The city, impressively constructed though it may be, is presented as a place of isolation and interruption. Gilgamesh lives far from the natural world, hidden within the walls that symbolize his damaged condition. He builds said walls with feverish intensity, driving his citizens to the breaking point and earning their resentment in his zeal to build something that cannot be shaken or destroyed…only to lose interest in his walls, allowing them to fall into disrepair through his neglect.
It’s here that we recognize the pattern in Gilgamesh’s seemingly random, capricious actions. Everything he does is shallow, because life – for him – seems to hold no meaning. He rules over a shallow, arbitrary world, and gets caught up in its ways. Building up walls, charging off into battle in order to feel alive, even forcing himself upon his citizens – none of these actions have any sort of meaning, purpose, or permanence for him. Gilgamesh’s ruling style ends up reminding us of a thrashing, dying beast – deeply unstable, violent, unpredictable. And the city’s decay comes to symbolize both the lack of vitality at its king’s core and the separation between the king and his people.
Beyond the Walled City lie the Steppe and the Forest – two natural and largely untamed realms. Gilgamesh is of the City, Enkidu of the Steppe, and Humbaba of the Forest. Notice that life lies outside the City, not just in the form of the Steppe and Forest, but in the Tigris and Euphrates Rivers that gush alongside it, bordering it with symbols of fertility and life. Things are connected outside of Uruk – men frolic with animals, gods protect the forest, and even those who live across the Waters of Death have found marriage and love.

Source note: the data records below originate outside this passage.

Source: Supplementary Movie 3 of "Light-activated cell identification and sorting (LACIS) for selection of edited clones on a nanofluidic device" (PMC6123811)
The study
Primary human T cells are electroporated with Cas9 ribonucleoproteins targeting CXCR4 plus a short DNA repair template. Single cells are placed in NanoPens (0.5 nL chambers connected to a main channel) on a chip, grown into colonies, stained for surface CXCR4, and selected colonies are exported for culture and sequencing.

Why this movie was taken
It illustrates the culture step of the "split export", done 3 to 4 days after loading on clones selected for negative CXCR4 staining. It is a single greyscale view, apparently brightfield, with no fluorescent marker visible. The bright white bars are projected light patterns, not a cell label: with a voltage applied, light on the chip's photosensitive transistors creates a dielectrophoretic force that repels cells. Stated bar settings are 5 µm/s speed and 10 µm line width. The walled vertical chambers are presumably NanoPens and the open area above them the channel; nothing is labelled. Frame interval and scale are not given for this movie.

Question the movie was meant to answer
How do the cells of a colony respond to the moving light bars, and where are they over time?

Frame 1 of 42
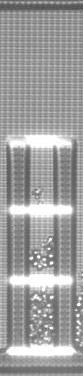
This is a clone of human T cells: one Cas9-treated founder that divided in its NanoPen into a colony of several dozen, assuming no other cells entered. The clone was chosen because it stained negative for CXCR4, consistent with loss of the receptor from the surface, though only sequencing can confirm the edit. T cells grow in suspension, so the pen walls, rather than firm attachment, keep the clone together while nutrients presumably diffuse in from the channel.

The movie tests whether part of the clone can be moved out, leaving siblings behind. Where light switches on the phototransistors, the field in the medium becomes steeply non-uniform. An intact membrane insulates the cell, probably making it less polarizable than the medium, so it is driven from the strong field.

The colony is already split among the bars. Most cells crowd the pen's base, a smaller group sits above the next bar, and a tiny cluster lies nearest the mouth, while the channel holds no evident cells. Most are round and refractile, as intact suspended lymphocytes would be; the uppermost cluster is duller and irregular, perhaps clumped or unhealthy cells. Groups lying just mouthward of bars suggest pushing toward the channel, but one frame cannot show direction. The unlit neighbouring pen also holds cells, a useful comparison.

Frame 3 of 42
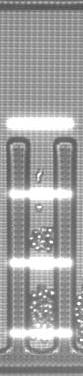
The light bars are now sweeping toward the channel and carrying part of the clone with them, which settles the direction frame 1 left open. The middle group keeps pace ahead of its bar with a steady dark gap, as expected if the T cells are repelled by the field gradient around the light and not by contact. In the neighbouring pen most cells hold still, so flow or crawling is an unlikely cause; only those level with the end of the basal bar shift sideways, away from it, by part of a cell width, so the repulsion reaches slightly past the light.

The crowd at the base responds differently: its rear packs together against the advancing bar while its front covers only about a quarter of the bar's distance, probably because crowded cells obstruct one another. Some overlap the bar, and faint texture behind it suggests a few are being left at the base.

The leading cluster also advances but becomes brighter and elongated, perhaps by reorienting or lifting, so its earlier dullness is weak evidence of poor health. One cell now trails the bar behind this cluster, having probably slipped through the barrier. None has reached the channel.

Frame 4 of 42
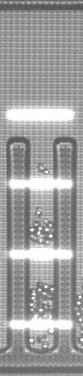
The light bar at the base is now splitting the clone: most T cells are still driven toward the channel, but several have ended up behind it. Distinct round, refractile cells now sit at the pen floor where frame 3 showed only faint texture, which strengthens the idea of leakage. Probably the cells packed against the bar had too little room to advance, and crowding overcame the repulsion, so the bar passed over them. The crowd's front now moves more than before, but at only about half the bar's speed.

The middle group, less crowded, again keeps pace with its bar. The cell that trailed the leading bar has shifted slightly toward the base, probably repelled from that bar's rear side, and the advancing middle group has nearly caught up with it. A straggler can thus be picked up by the next sweep.

The leading cluster now resolves into at least two compact bodies, so its elongated shape was probably cells overlapping or aligned, rather than one stretched cell. It nears the mouth but remains inside.

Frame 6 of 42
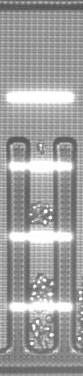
The bar at the base is losing its hold on much of the clone. T cells behind it have increased from a few to a loose population filling the lower pen, while the crowd ahead shrinks. The crowd's front still advances at roughly half the bar's speed, so the bar keeps overrunning cells at the rear; this supports crowding as the limit on transport. The front now bulges at the pen's centre, perhaps because cells along the walls are slowed by drag or feel a weaker push. Some cells behind the bar look elongated or ringed, more likely overlapping or at different heights than changing shape.

The middle group keeps pace with its bar and has absorbed the straggler, becoming one compact cluster. The leading cells have turned lengthwise and reached the pen mouth, level with the wall tips but not clearly in the channel. The neighbouring pen is unlit but not untouched: its cells next to the bar's end move away from the shared wall, and those just ahead of it move mouthward by most of a cell width, as expected if the field fringes past the end of the light.

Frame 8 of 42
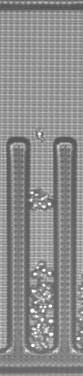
The first members of this T-cell clone have now left the pen: the leading cells cross the line of the wall tips and sit just inside the channel, still as a small cluster. The bars are dark in this frame, so it shows where cells rest without the repelling force. The middle group has moved closer to the mouth and remains compact, with no sign yet of dispersing or rushing into the channel. That fits passive suspended cells that move when pushed, and argues against strong flow through the pen.

At the base, removing the glare confirms poor transport: most cells form a nearly continuous crowd from the pen floor upward, unlike the clear gap kept behind the middle group. A handful at the crowd's front has started to separate and advanced farther than the middle group after the preceding frame, probably because fewer neighbours now obstruct them. Whether the darkness marks a pause or the end of this sweep is unclear.

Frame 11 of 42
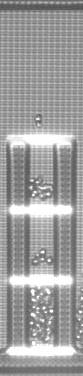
The darkness was a pause: with the bars off the T cells held their places, and they moved again only once the light returned, so the transport depends on the light-induced field, not on flow or crawling. The leading cells are now clear of the pen and lie in the channel as a small lengthwise pair or clump. They and the handful at the crowd's front at first moved slightly farther than their bars, widening the dark gap behind them, as expected when cells that start close to a bar are pushed out to where repulsion fades. The middle group keeps pace with its bar.

The restarted bars also divided the crowd. One came on behind the front handful, which now travels as about five separate, round cells. The dense remainder sits behind that bar, its uppermost cells first displaced slightly toward the base, then following as the bar moved on. Another bar now reaches the pen floor, where some cells touch its glare, so it may start pushing this remainder or leak again. Cells seen at the edge of the neighbouring pen hold still in the dark and then shift by less than a cell width.

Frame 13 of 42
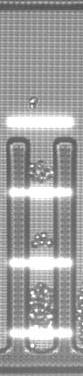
The restarted sweep is collecting most of the dense remainder instead of leaving it behind, but it compacts these T cells more than it moves them. The bar from the pen floor drives the rear forward while the front advances only slightly, shortening the crowd by roughly a third. The bar ahead has moved away, so it no longer explains the slow front. Repulsion probably acts strongly only near the light, so distant cells wait until neighbours press on them; some may also stack at different heights.

One round cell is left at the floor, close to where a cell met the bar's edge earlier, so it was probably overrun, perhaps because it adheres or sits where the force is weak. Other cells now touch the bar's glare, so more may leak.

The leading clump moves farther into the channel, followed by its bar, but also slides sideways by most of a cell width, which the bar, lying straight across behind it, does not explain; weak channel flow is possible. The middle group nears the mouth, and the five-cell group keeps pace; both reshuffle internally, so their members are not rigidly bound together.

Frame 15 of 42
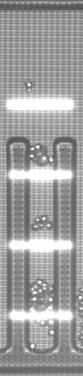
The bar at the base is leaking again: about three round T cells have emerged behind it, mostly near one side wall, while the crowd ahead is squeezed further. Its front advances only slightly as the bar covers several times that distance, so part of the shortening in the last note led to overrun, not transport. Close packing probably gives rear cells nowhere to go, and some may be forced above or below neighbours, where the push could be weaker. The cell left at the floor stays put, consistent with repulsion that fades away from the light.

The middle group has reached the mouth, its foremost cells just short of the wall tips along one wall. It keeps pace but loosens into a slanted arrangement of more distinct cells, showing that these siblings can be rearranged as they are pushed. The five-cell group stays together, and the leading clump travels on through the channel, still sliding sideways the same way, while its members shift around one another, probably overlapping in depth.

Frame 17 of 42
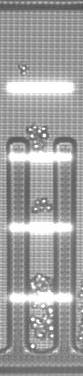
A second batch of the clone is now leaving the pen. Most of the middle group has crossed the wall tips into the channel, with about seven T cells countable there and two or three still visible in the mouth just ahead of their bar, whose glare may hide more. The group stays together without the pen walls and keeps pace with the light, so passing the mouth does not disperse it.

At the base, the bar has overrun much of the crowd: at least a dozen cells now lie behind it, against about three before, and a smaller cluster remains ahead. The crowd's front covers only about a third of the bar's distance. Several freed cells shift slightly toward the floor, probably repelled from the bar's rear side, so one bar pushes siblings in opposite directions.

The five-cell group advances intact. The leading clump now resolves into about three bodies, more than the pair suggested earlier, and keeps its steady sideways drift, perhaps from weak channel flow or uneven repulsion.

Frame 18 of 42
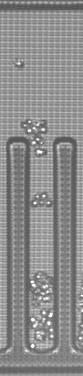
The bars have gone dark for a second time, and without glare the clone's true distribution shows. At the base, the T cells form two populations: a dense upper crowd, extending into the strip the bar just occupied, and a looser one reaching the floor, with only a narrow gap between them. The bar was therefore probably passing over many cells, and the cluster ahead looked smaller than it was because the glare hid its rear. The crowd's front has barely advanced.

The group leaving the pen is also larger than it looked: about a dozen cells can now be counted, including a bright touching pair in the mouth where the bar was. Those two were either hidden or being overrun. Most of their siblings lie in the channel, spreading slightly sideways.

The five-cell group has edged mouthward and rearranged. The leading clump has moved on and sideways, its bodies merging into one compact shape, probably by overlapping in depth.

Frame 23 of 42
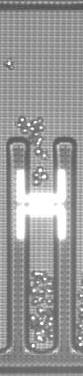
The clone is now being sorted by a reshaped light pattern. In the dark the five-cell group held its place, then moved mouthward as soon as a single bar came on behind it. The light then gained side arms along the pen walls, and these T cells gathered into a narrower cluster near the pen's midline, as expected if the arms repel them from the walls. The lower arms open toward the base; the authors describe pushing the remaining cells back into the pen to keep it clonal, so this half is probably meant for them, though no cell has yet met it.

Left unlit, the basal crowd loosens: its front stays put within a fraction of a cell, while cells spread into the gap between the two populations from both sides, the upper ones moving rearward and some lower ones mouthward, so the gap partly closes. Compressed or stacked cells settling apart would do this.

The mouth pair also separates slightly. The leading clump drifts sideways without any bar near it, and the batch just outside the mouth shifts less in the same direction, favouring weak channel flow over uneven repulsion. Cells in the pen are largely sheltered from it.

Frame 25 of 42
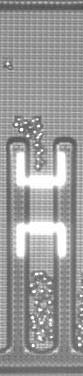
The light pattern is now parting the clone on purpose: the two halves of the projected shape move apart, one driving T cells out of the mouth and the other heading for the siblings at the base. The interval between them holds no visible cells, so this cut leaks nothing, unlike the earlier bars that ploughed through the crowd.

The five-cell group keeps pace with its bar and is squeezed from a loose cluster into a narrow, staggered file near the pen's midline, strengthening the idea that the side arms repel cells from the walls. Some members look dimmer, probably because they have shifted in depth. The mouth pair ahead moves less than half as far, so the file catches up and forms a nearly continuous stream with the batch outside. That batch edges sideways and packs closer at its rear.

The basal crowd's front holds still; the opposing arms approach without reaching it, so their containing role remains untested.

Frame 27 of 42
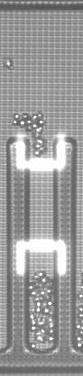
The light is still driving the file of T cells out, but the cells are beginning to back up at the mouth. The bar gains on the rearmost cell, which lags more in the second half of the interval, and the dark gap between them shrinks by nearly half without contact. The file shortens into a compact staggered knot, probably because siblings ahead resist the push, a mild version of the jam at the base. Some of that push probably reaches the batch outside, which edges into the channel and flattens. The side arms now flank the wall tips, where they may discourage exiting cells from spreading around the walls.

At the other end, the opposing half begins to act on the reserve. As its arms come level with the basal crowd's front, the front rows shift baseward by about a quarter of a cell width while the rows below hardly move, the first sign that this light pushes siblings back.

The leading clump and outer batch have almost stopped drifting sideways, so any channel flow must be intermittent, weakening the earlier case for flow.

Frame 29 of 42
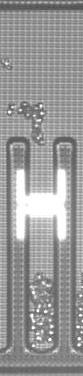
The jam at the mouth eases as the T cells ahead give way. While the bar approaches the wall tips, the rearmost cell keeps pace and the dark gap stops shrinking, unlike at the base, where cells had no open space ahead. The batch outside moves farther into the channel, probably pushed both by siblings behind and by the side-arm tips, which now reach past the walls. It opens into a looser arc, so these siblings still separate readily. No cell slips around the walls.

The pattern then resets to a joined shape in the empty middle of the pen, ready for another pass. Freed of the light, the stream does not slide back; its last cells rest just inside the wall tips, so exit is almost complete.

The opposing bar makes its closest approach and presses the basal crowd further: the front rows move baseward by about another third of a cell width, the next rows less and those near the floor not at all, as expected of a push from the mouth side spreading into a packed crowd. They do not spring back when the light withdraws. The uppermost cells look dimmer, perhaps because they shifted in depth. The leading clump drifts only slightly sideways.

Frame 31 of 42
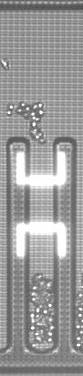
The second splitting pass has begun, but the clone hardly responds because both halves of the light are still too far from the T cells to push strongly. Neither half has cells directly against its leading edge, and the pen between them stays empty, so the first cut still holds.

The last cells of the exiting stream edge only slightly outward, to about the line of the wall tips, as the side arms close in. Bodies there that looked blurred or merged now resolve into separate round, refractile cells, probably by shifting in depth or easing apart. The stream is therefore a chain of several siblings, more than its blurred tail suggested. The batch outside stays almost still.

The basal crowd also holds its front. Its uppermost cells remain partly dull with the opposing bar farther away, which weakens the idea that the bar's approach alone dimmed them. The leading clump creeps sideways and looks more compact, probably by turning or overlapping.

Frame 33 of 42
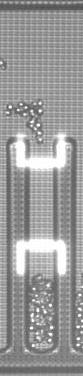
The exiting siblings are rearranging more than they are travelling. The nearer bar halves its distance to the last T cell, yet that cell hardly moves outward, so repulsion must be weak across the remaining gap. It shifts slightly toward the midline as the side arms reach the wall tips, probably because the arms push from both sides. Just ahead, the narrow chain thickens and its round cells change neighbours, so these siblings are at most loosely attached. Part of the outer batch edges farther into the channel, probably nudged by the cells behind.

The basal crowd keeps its front almost in place as the opposing arms draw level with it, retaining the baseward position it was pressed into on the first pass. Its topmost cell dims again, partly restoring the link to the approaching light that the last note weakened; a shift in depth would fit. No cell enters the empty pen between the two halves.

The leading clump drifts sideways and is now partly out of view.

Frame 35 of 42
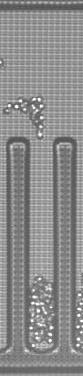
The split is now physically complete: the last exiting T cell has moved just past the wall tips, with its rear rim about level with them, and the pen between it and the basal crowd is empty. The stalled chain moves once the bar comes closer, though at only about a third of the bar's speed, which supports a push that is weak at a distance and grows nearby. As the side arms extend beyond the walls on either side, the last three visible bodies of the chain line up in single file, probably centred by repulsion from both sides. The batch ahead moves farther into the channel too. When the light goes off, none of these cells slides back.

At the base, the opposing half again presses the reserve as it nears: the front and the rows behind it move baseward by a quarter to a third of a cell width. Over the two passes the upper crowd has been pushed back by about one cell width in all, so this light does contain the reserve, if weakly. Its uppermost cell looks sharper once the light is off, again favouring a small, reversible shift in depth. The leading clump continues out of view.

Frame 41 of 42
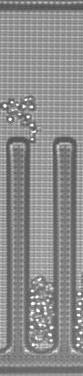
With the light off, the split holds: the basal crowd keeps its front in place and the pen above it stays empty, so this part of the clone remains behind as a reserve. The T cells in the channel behave differently. They stay nearly still at first, then shift sideways together in a brief burst and stop again. The leading clump leaves view at the same time, although it had just edged slightly back. With no light to push them, this supports intermittent channel flow, which barely reaches cells in the pens.

The batch also loosens, and one round cell from the chain moves roughly twice as far as its neighbours, perhaps because it sits higher in faster flow. These siblings are therefore not firmly attached. The chain's hindmost body resolves into two overlapping cells. The last of them then slips about half a cell width back, to the wall tip, so its exit is marginal. Collection downstream is not shown.

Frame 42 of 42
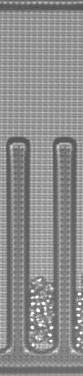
The channel now takes over from the light: every T cell outside the pen is gone within one frame interval, while the basal crowd keeps its front and even its arrangement of cells. Strong medium flow along the channel is the likely cause, since no bars are lit and the cells had only drifted before. The removal itself is not seen, so its direction is unknown and a cut in the recording is possible.

No cell is left on the surface or at the wall tip, so these siblings were not firmly attached. The hindmost cell, whose exit looked marginal, is absent from the pen too, so it was probably exported with the others.

The unmoved cells here and in the neighbouring pen fit dead-end chambers that flow hardly enters, where diffusion would supply nutrients. The clone is thus divided into an exported sample and a larger reserve, but the frames cannot show the exported cells' viability, collection or genotype.

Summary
A single T-cell clone grew into a crowded colony in its NanoPen, and light-induced dielectrophoresis divided it. No frame interval is given, so times are frame numbers. Light creates a steep local field; particles less polarizable than the medium are driven from it [PMC13305033], and intact membranes probably put T cells in that class.

In frames 1–18, successive bars swept small groups toward the channel. The leading cluster left the pen by frame 8, and most of the middle group by frame 17. The dense basal crowd jammed instead, and bars overran many of its cells. In the dark (frames 8 and 18), cells in the pen largely stayed put.

From about frame 23, bars with side arms gathered the five-cell group near the midline and parted it from the basal crowd, while the opposing half pressed the crowd's upper rows back. Exiting siblings backed up at the mouth, then cleared it by frame 35, the hindmost only marginally. By frame 42 the channel was empty, probably through flow, while the basal reserve remained. The exported cells cover about a third of the colony's visible area; the authors call this the first half.

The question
The movie answers this partly: clearly for position, less so for mechanism. Cells ahead of a bar move away without touching it, and small groups keep pace (frames 3–17). Push weakens with distance (frames 31–35), and crowding lets bars pass over cells (frames 4–6, 15–17). Stillness in the dark ties movement in the pen to the light. So does the neighbouring pen, where cells near the bars' ends shift away by up to about a cell width and others hold (frames 1–6).

The opposing half does act on the reserve. The upper crowd moves baseward only while that light is close (frames 25–29, 33–35), by about one cell width in total, and stays there.

The colony starts entirely inside the pen (frame 1), spans pen and channel (frames 11–31), is separated by an empty pen stretch (frame 35), and ends as a basal reserve only (frame 42). Exact numbers, depth, and the exported cells' removal, collection and viability are not resolved.

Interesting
First, crowding limits transport: sparse groups follow bars, whereas the basal crowd compresses and leaks. The exported sample may therefore favour cells at the colony's loose edge. I am confident of the difference, less so of jamming as its cause. Vary colony density, track cells in depth, and compare exported with retained siblings for viability and activation state.

Second, the basal crowd loosens once unlit (frames 18–23), cells closing its internal gap from both sides, and displaced cells in the neighbouring pen creep back toward the shared wall (frames 18–42). This could be passive settling of stacked cells or active T-cell motility. I favour settling, with moderate confidence. Repeat it with an actin inhibitor and depth imaging.

Third, siblings readily change neighbours, yet the leading clump stays together from the pen into the channel. Its cells may be more adhesive, recently divided or unhealthy, or may simply be few and undisturbed. Confidence is low. Stain for viability and division, and block LFA-1, which mediates adhesion between T cells elsewhere [PMC10886500].

This contrast between the natural world and the City couldn’t be starker, and it highlights one of the book’s important points. There is a danger in building the barriers that surround Uruk, in shutting “invaders” out, in preventing yourself from feeling something for your fellow beings. And while it’s true that the walls we erect can shut out a lot of things, that includes the good with the bad…and I’m not sure we can build walls that can keep out all of the worst aspects of life. Only when Gilgamesh leaves those walls behind does the narrative pick up any sort of momentum, because it’s only once Gilgamesh leaves that he begins living – and acquires something worth losing, something worth valuing (companionship).